### [PROMPT]
Whichever lines of the material contain "exopolysaccharides", copy each of them.

### [SOURCE INFORMATION]
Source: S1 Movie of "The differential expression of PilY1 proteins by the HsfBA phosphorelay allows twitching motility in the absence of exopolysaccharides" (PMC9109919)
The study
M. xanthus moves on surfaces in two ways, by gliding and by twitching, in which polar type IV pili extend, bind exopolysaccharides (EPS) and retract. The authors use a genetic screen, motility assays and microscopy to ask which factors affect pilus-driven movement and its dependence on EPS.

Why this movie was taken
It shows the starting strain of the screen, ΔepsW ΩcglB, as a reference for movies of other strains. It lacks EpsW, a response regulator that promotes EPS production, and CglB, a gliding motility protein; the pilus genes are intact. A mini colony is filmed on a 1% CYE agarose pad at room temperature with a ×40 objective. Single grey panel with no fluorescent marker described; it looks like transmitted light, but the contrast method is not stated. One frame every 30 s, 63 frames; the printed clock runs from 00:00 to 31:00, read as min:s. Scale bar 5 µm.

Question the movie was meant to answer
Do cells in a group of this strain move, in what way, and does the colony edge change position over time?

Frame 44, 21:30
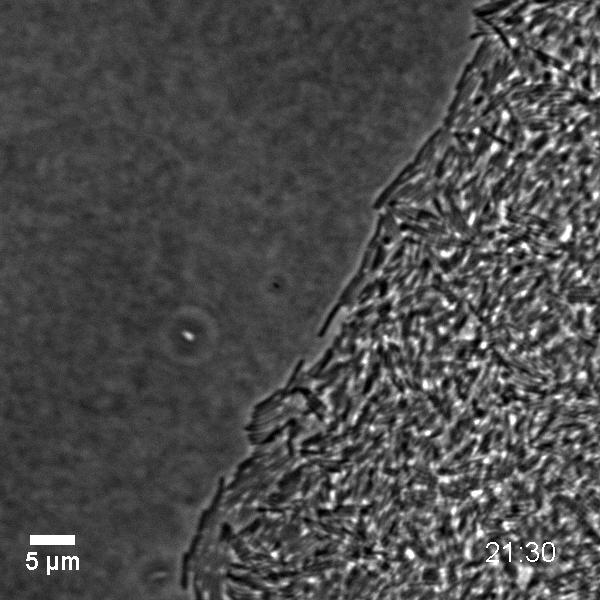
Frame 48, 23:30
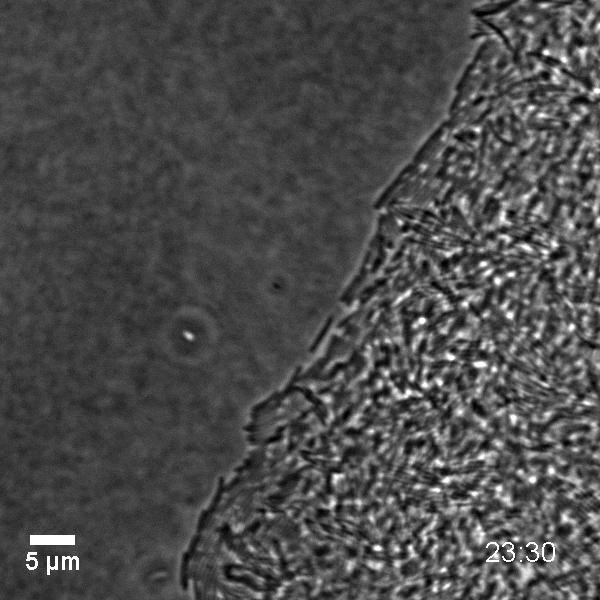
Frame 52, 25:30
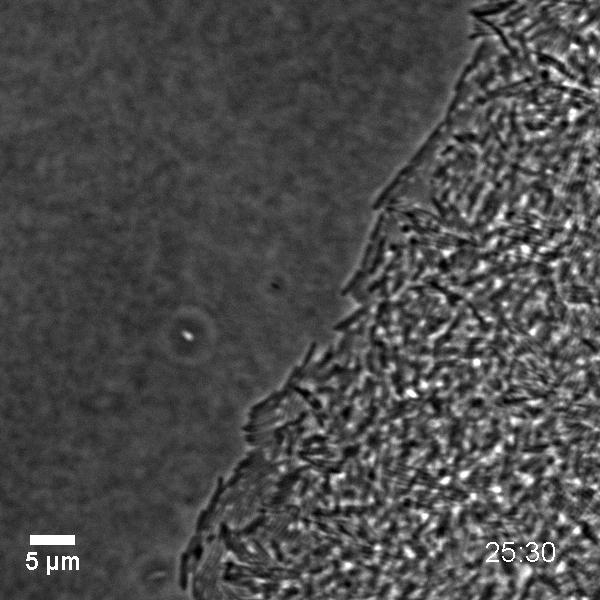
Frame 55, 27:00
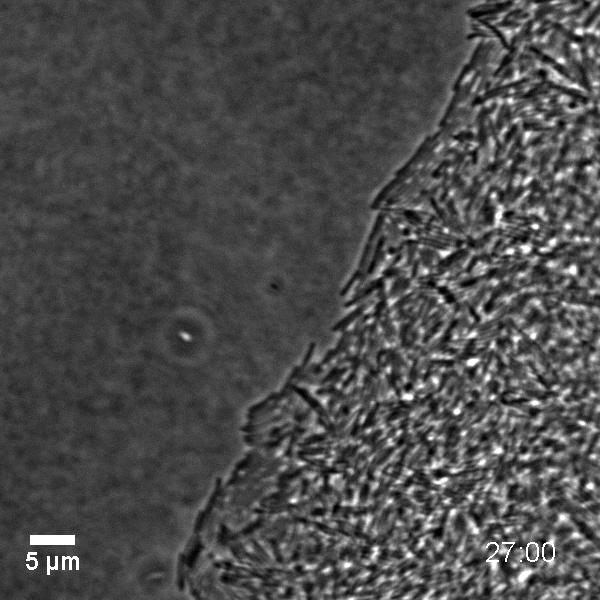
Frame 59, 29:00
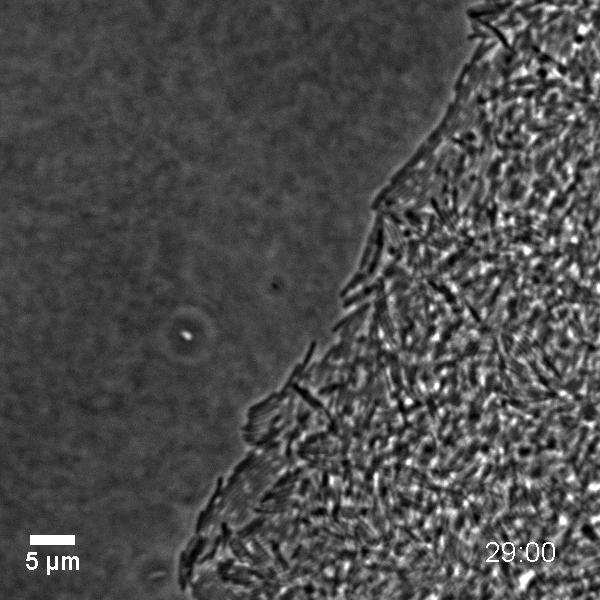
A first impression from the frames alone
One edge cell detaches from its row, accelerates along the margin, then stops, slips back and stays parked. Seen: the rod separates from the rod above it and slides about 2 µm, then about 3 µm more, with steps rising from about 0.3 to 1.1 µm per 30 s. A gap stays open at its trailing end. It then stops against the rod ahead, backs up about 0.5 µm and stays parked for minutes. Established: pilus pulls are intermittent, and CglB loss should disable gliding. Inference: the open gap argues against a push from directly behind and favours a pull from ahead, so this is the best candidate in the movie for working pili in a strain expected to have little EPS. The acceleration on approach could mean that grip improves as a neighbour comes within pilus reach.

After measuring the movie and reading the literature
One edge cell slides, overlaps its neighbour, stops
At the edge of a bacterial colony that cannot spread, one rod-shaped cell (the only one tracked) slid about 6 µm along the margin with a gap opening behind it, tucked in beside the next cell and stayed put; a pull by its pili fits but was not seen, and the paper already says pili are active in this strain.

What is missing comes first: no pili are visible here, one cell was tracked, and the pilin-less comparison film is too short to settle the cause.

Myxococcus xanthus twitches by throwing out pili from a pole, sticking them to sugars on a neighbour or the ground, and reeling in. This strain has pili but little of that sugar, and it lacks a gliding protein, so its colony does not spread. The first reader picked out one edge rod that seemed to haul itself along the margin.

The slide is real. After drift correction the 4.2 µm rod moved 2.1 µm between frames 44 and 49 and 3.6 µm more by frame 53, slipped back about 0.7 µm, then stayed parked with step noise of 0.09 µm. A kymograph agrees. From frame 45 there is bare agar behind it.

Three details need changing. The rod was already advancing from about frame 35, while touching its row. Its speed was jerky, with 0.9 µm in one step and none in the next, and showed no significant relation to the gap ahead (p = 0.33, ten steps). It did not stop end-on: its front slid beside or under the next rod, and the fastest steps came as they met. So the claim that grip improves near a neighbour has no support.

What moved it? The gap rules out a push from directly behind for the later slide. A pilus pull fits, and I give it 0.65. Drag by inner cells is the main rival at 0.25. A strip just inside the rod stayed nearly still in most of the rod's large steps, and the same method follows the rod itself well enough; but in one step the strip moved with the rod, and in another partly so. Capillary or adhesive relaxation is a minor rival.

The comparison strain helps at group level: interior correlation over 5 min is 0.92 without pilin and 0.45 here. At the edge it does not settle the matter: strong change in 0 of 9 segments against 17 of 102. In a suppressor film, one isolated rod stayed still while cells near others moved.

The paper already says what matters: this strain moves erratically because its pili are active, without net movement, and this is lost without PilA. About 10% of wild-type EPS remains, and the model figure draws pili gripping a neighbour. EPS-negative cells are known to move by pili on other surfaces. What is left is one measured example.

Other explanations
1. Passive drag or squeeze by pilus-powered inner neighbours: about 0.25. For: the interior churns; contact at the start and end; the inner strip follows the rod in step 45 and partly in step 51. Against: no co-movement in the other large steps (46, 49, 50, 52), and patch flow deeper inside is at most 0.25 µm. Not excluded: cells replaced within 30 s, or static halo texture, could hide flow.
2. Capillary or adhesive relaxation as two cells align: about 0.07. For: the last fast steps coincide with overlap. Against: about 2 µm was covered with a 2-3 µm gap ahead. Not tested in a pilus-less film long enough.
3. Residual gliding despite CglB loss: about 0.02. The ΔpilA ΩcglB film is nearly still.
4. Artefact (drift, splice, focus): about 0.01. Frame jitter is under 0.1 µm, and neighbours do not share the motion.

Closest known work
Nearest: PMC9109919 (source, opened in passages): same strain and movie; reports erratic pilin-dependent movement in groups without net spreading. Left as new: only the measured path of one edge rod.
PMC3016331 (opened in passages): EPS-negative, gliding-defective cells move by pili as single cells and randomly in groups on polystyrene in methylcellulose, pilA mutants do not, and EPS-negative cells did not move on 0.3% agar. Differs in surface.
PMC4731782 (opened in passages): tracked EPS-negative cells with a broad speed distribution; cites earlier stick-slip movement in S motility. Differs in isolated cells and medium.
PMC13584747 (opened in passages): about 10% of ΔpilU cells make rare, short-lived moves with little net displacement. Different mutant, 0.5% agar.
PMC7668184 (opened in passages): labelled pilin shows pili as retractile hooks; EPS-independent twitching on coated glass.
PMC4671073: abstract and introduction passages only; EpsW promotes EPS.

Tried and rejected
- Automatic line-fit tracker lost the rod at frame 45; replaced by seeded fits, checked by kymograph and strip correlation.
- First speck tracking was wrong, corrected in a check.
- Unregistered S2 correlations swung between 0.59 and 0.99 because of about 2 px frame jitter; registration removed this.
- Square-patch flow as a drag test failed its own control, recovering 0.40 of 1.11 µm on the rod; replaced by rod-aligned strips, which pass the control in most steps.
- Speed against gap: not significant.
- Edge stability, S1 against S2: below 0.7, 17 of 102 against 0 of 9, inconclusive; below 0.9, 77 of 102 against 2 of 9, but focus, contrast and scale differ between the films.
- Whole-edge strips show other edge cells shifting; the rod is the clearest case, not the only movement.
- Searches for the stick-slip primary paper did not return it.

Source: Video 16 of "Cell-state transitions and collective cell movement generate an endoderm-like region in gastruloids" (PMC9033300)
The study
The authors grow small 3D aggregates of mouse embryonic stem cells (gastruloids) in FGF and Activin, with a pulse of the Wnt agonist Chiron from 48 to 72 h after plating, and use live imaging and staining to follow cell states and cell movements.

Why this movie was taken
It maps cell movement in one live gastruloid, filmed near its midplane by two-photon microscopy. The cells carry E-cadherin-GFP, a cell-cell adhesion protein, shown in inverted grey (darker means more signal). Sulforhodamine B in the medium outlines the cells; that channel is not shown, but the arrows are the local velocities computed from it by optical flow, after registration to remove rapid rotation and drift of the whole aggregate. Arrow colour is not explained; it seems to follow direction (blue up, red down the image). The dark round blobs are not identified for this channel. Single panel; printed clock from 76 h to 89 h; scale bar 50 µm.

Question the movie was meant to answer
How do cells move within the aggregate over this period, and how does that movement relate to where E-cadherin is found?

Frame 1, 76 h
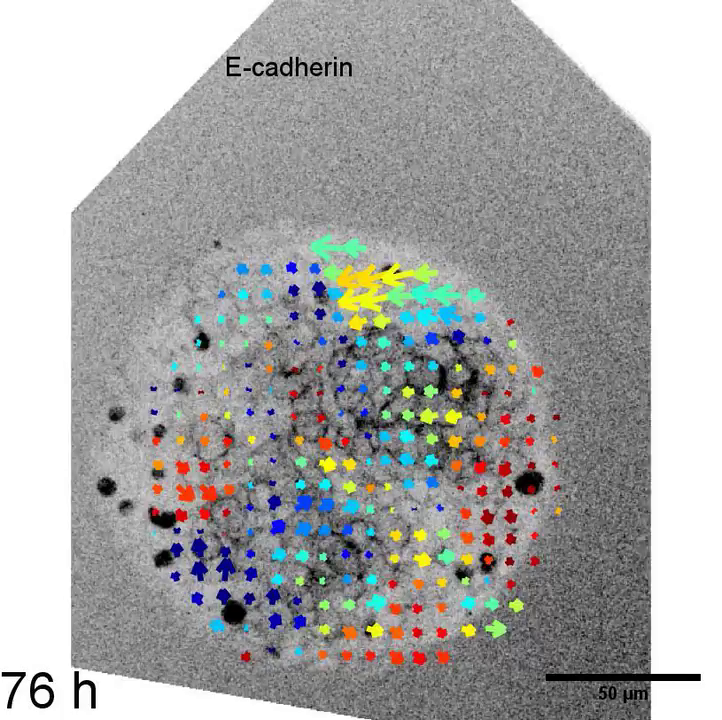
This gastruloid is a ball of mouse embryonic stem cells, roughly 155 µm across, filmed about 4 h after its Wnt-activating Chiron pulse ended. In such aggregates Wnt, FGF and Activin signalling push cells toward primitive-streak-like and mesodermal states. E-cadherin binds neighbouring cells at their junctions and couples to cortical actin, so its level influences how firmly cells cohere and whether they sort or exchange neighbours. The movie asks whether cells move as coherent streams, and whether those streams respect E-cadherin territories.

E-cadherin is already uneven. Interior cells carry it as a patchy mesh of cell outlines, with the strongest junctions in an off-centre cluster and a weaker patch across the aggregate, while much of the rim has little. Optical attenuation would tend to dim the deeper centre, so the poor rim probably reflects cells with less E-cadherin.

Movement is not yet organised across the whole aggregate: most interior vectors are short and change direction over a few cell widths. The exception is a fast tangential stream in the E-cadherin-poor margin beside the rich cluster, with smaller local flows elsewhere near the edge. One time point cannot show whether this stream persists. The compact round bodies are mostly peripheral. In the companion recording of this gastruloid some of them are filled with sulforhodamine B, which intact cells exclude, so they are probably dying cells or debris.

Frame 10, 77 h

### [PROBLEM SOLUTION]
Source: S1 Movie of "The differential expression of PilY1 proteins by the HsfBA phosphorelay allows twitching motility in the absence of exopolysaccharides" (PMC9109919)
M. xanthus moves on surfaces in two ways, by gliding and by twitching, in which polar type IV pili extend, bind exopolysaccharides (EPS) and retract. The authors use a genetic screen, motility assays and microscopy to ask which factors affect pilus-driven movement and its dependence on EPS.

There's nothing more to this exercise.